Scintimammographic analysis of nonpalpable breast lesions previously identified by conventional mammography

J Tolmos, JA Cutrone, B Wang, HI Vargas, M Stuntz, FS Mishkin, LE Diggles, RJ Venegas, SR Klein and I Khalkhali
Department of Surgery, Harbor-UCLA Medical Center, Torrance, CA, USA.

BACKGROUND: In randomized trials, screening mammography has led to decreased mortality from breast cancer. However, the low positive predictive value of mammography (i.e., the proportion of patients with a positive test result who actually have breast cancer) results in a large number of unnecessary biopsies. We determined whether scintimammography with technetium-99m-sestamibi is a useful supplemental diagnostic tool for women with nonpalpable breast abnormalities identified by conventional mammography. METHODS: Scintimammography was performed preoperatively on 70 women who were 31- 66 years of age (mean age and median age = 51 years).

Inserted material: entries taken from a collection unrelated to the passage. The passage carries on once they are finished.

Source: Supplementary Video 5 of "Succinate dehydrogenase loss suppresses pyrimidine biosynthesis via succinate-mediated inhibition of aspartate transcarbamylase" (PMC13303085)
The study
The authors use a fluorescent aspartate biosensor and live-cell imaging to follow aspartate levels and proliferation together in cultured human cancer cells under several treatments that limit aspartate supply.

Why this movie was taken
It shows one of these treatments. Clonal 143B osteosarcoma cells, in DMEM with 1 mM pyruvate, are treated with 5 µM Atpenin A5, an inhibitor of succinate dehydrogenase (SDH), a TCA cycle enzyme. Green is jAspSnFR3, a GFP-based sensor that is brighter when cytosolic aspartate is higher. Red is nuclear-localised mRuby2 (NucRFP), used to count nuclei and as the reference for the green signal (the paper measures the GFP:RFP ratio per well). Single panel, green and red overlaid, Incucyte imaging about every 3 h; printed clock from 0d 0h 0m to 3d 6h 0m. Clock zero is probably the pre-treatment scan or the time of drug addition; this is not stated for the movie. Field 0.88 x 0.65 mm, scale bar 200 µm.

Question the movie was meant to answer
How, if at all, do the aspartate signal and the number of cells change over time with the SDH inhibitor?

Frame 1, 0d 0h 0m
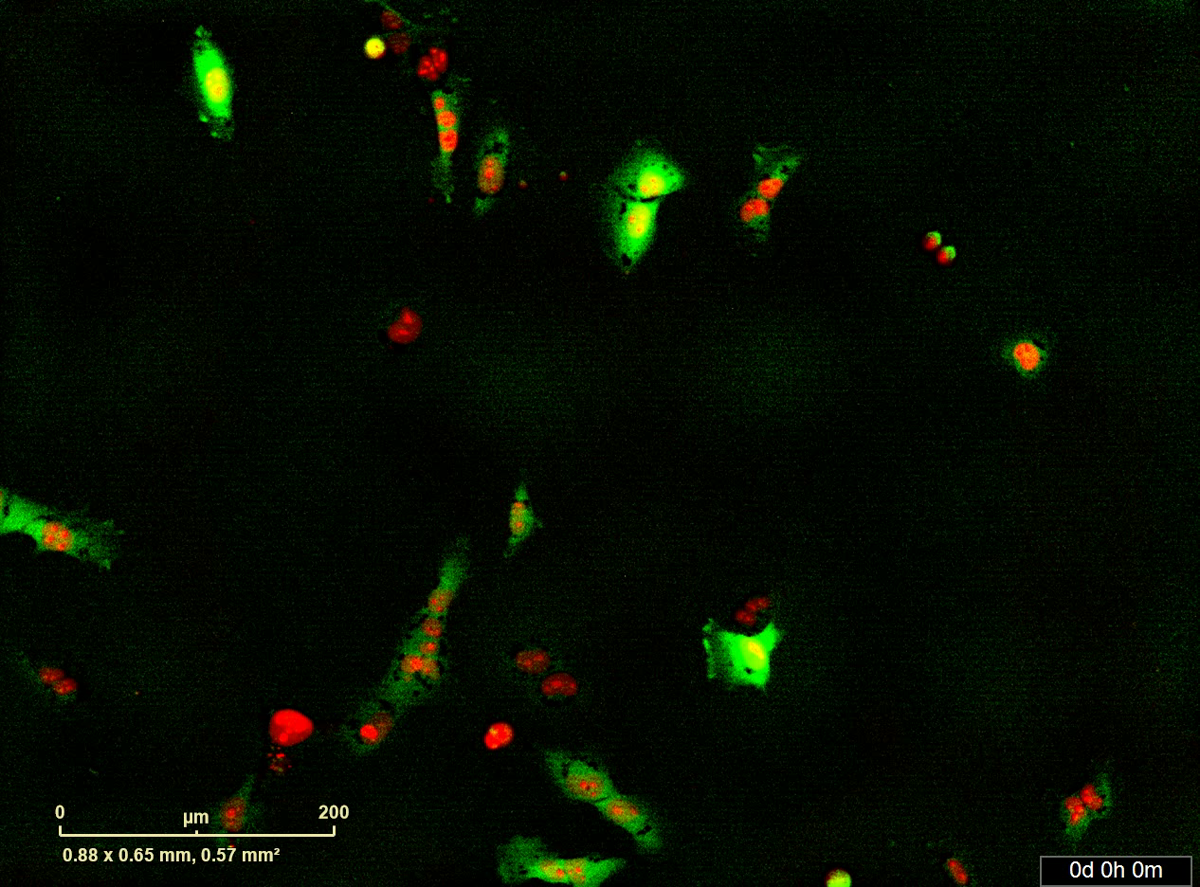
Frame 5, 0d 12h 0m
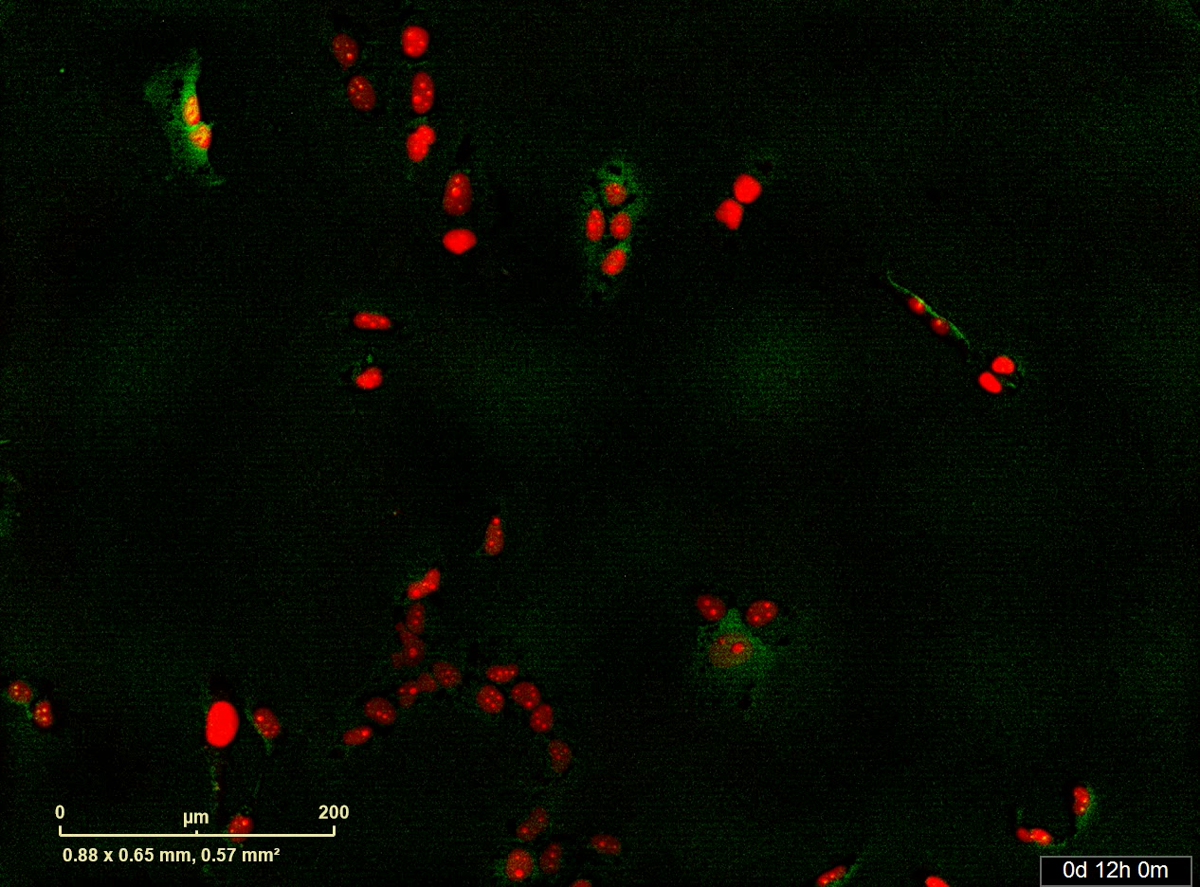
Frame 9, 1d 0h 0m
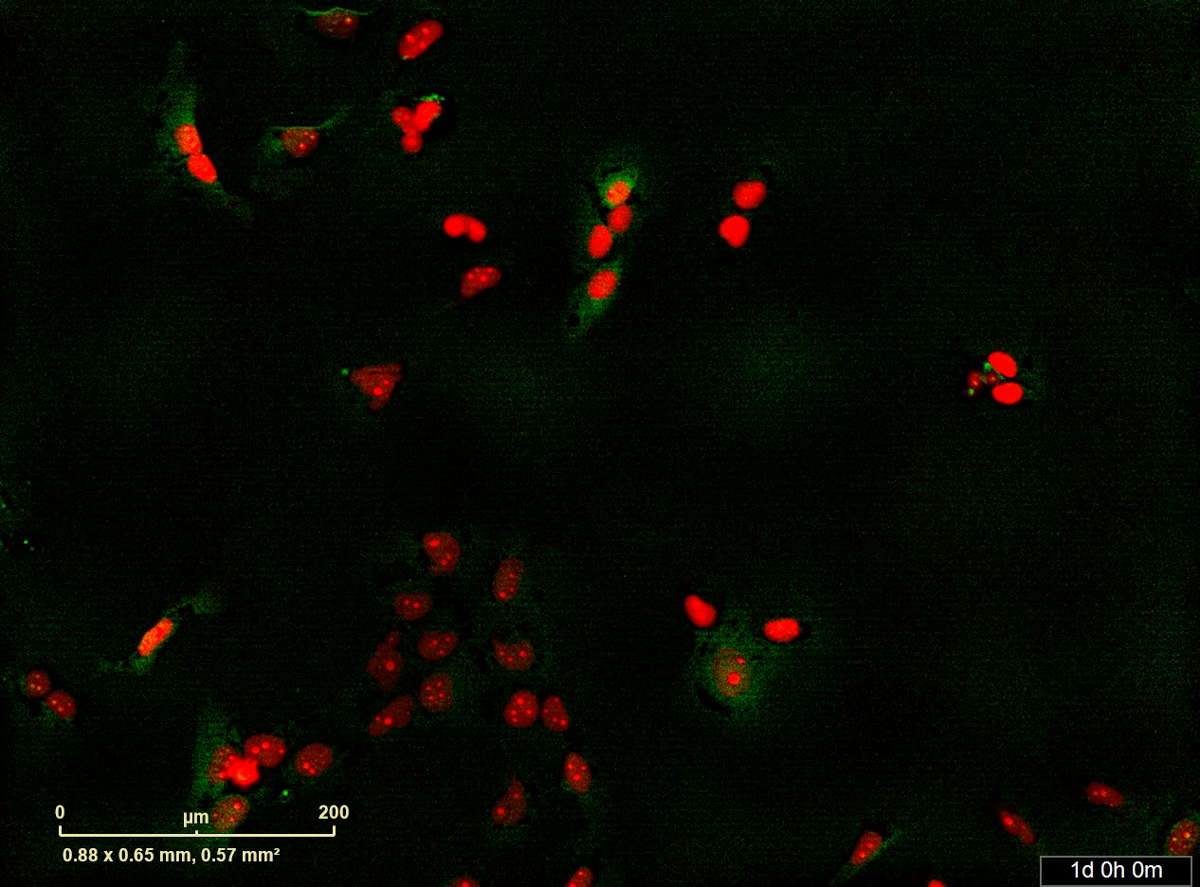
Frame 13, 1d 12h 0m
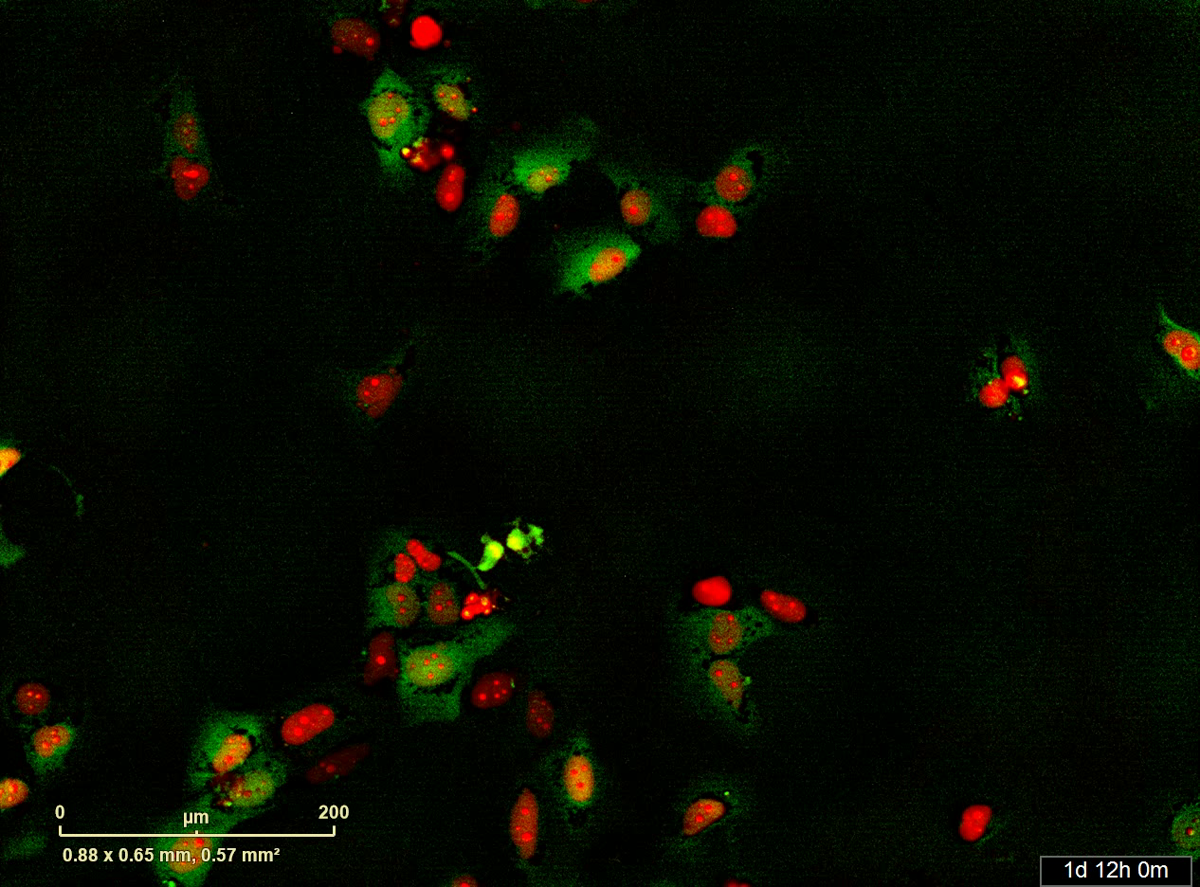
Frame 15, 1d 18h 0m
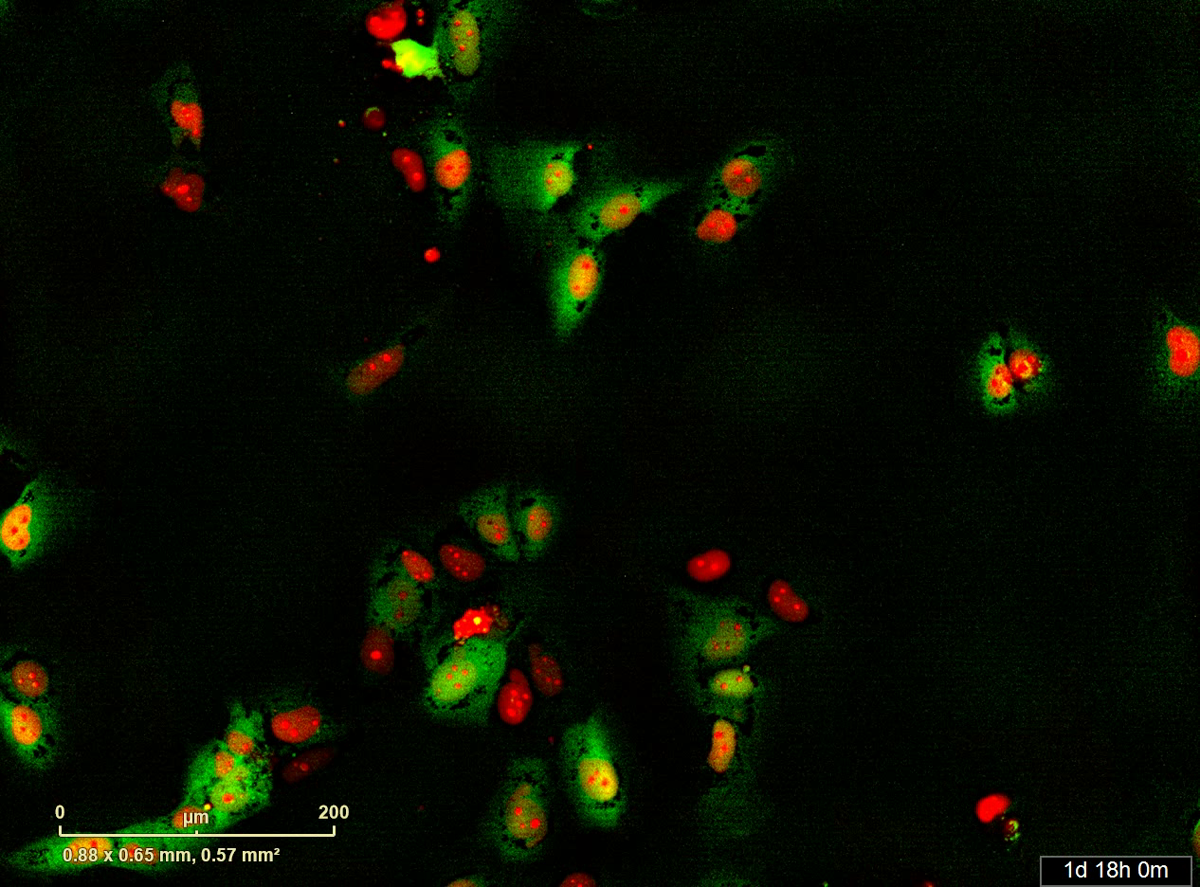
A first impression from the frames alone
An initially very bright lineage loses aspartate signal last, fails to recover while neighbours do, and still divides. Frames: this cell is among the brightest at clock zero and divides by about 6 h. Its daughters keep the strongest residual sensor through about 1d, then fade from 1d 3h, just as other cells brighten. They are almost sensor-free by 1d 21h, yet the lobed lower cell splits by 2d 6h. The notes attribute dim dividers to low sensor expression, but this lineage began bright and did not divide between about 6 h and 2d, so simple dilution is a poor explanation. Inference: either these cells truly lack the late bypass and divide with little aspartate, or they lose or silence the sensor. The first would show divergent metabolic states within a clone.

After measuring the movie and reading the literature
Two sister cells recover their aspartate signal differently
After a drug blocks the enzyme SDH, one bright cell (a single case) divides into two daughters: one regains part of its aspartate-sensor glow while the other goes dark and still divides, and the movie cannot show whether the dark cell lacks aspartate or lacks the sensor.

This concerns one lineage and, within it, one of two daughters. The tests that would explain it (adding aspartate at the end, staining for sensor protein, a ratiometric control) cannot be run on the movie, so only intensities and a division are shown; the cause is untested.

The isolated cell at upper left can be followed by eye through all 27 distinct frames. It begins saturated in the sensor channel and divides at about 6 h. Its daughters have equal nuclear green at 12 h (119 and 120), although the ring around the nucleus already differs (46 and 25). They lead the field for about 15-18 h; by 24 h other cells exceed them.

These women had nonpalpable breast abnormalities identified by conventional mammography; subsequently, a needle-localization excisional biopsy of each suspicious lesion was performed. Scintimammographic images were interpreted independently by two nuclear medicine physicians who were blinded to all clinical and pathologic data, and an interobserver variation analysis was performed. RESULTS: Interobserver variation analysis of the scintimammographic findings showed an agreement for breast diagnosis of 97% and a kappa coefficient of 0.90. Comparison of scintimammographic findings and histopathologic results revealed that the sensitivity (proportion of patients with breast cancer who had a positive test result), the specificity (proportion of patients without breast cancer who had a negative test result), the positive predictive value and the negative predictive value (proportion of patients with a negative test result who actually did not have breast cancer) of scintimammography were 56% (95% confidence interval [CI] = 23%-85%), 87% (95% CI = 75%-94%), 38% (95% CI = 15%-68%), and 93% (95% CI = 82%- 98%), respectively. Four of nine breast cancers were not detected by scintimammography. CONCLUSION: Because of excellent interobserver agreement, scintimammography provides an objective way of detecting primary breast carcinoma. In view of its low sensitivity and positive predictive value, however, scintimammography is not currently recommended as a screening test in patients with nonpalpable positive mammographic findings.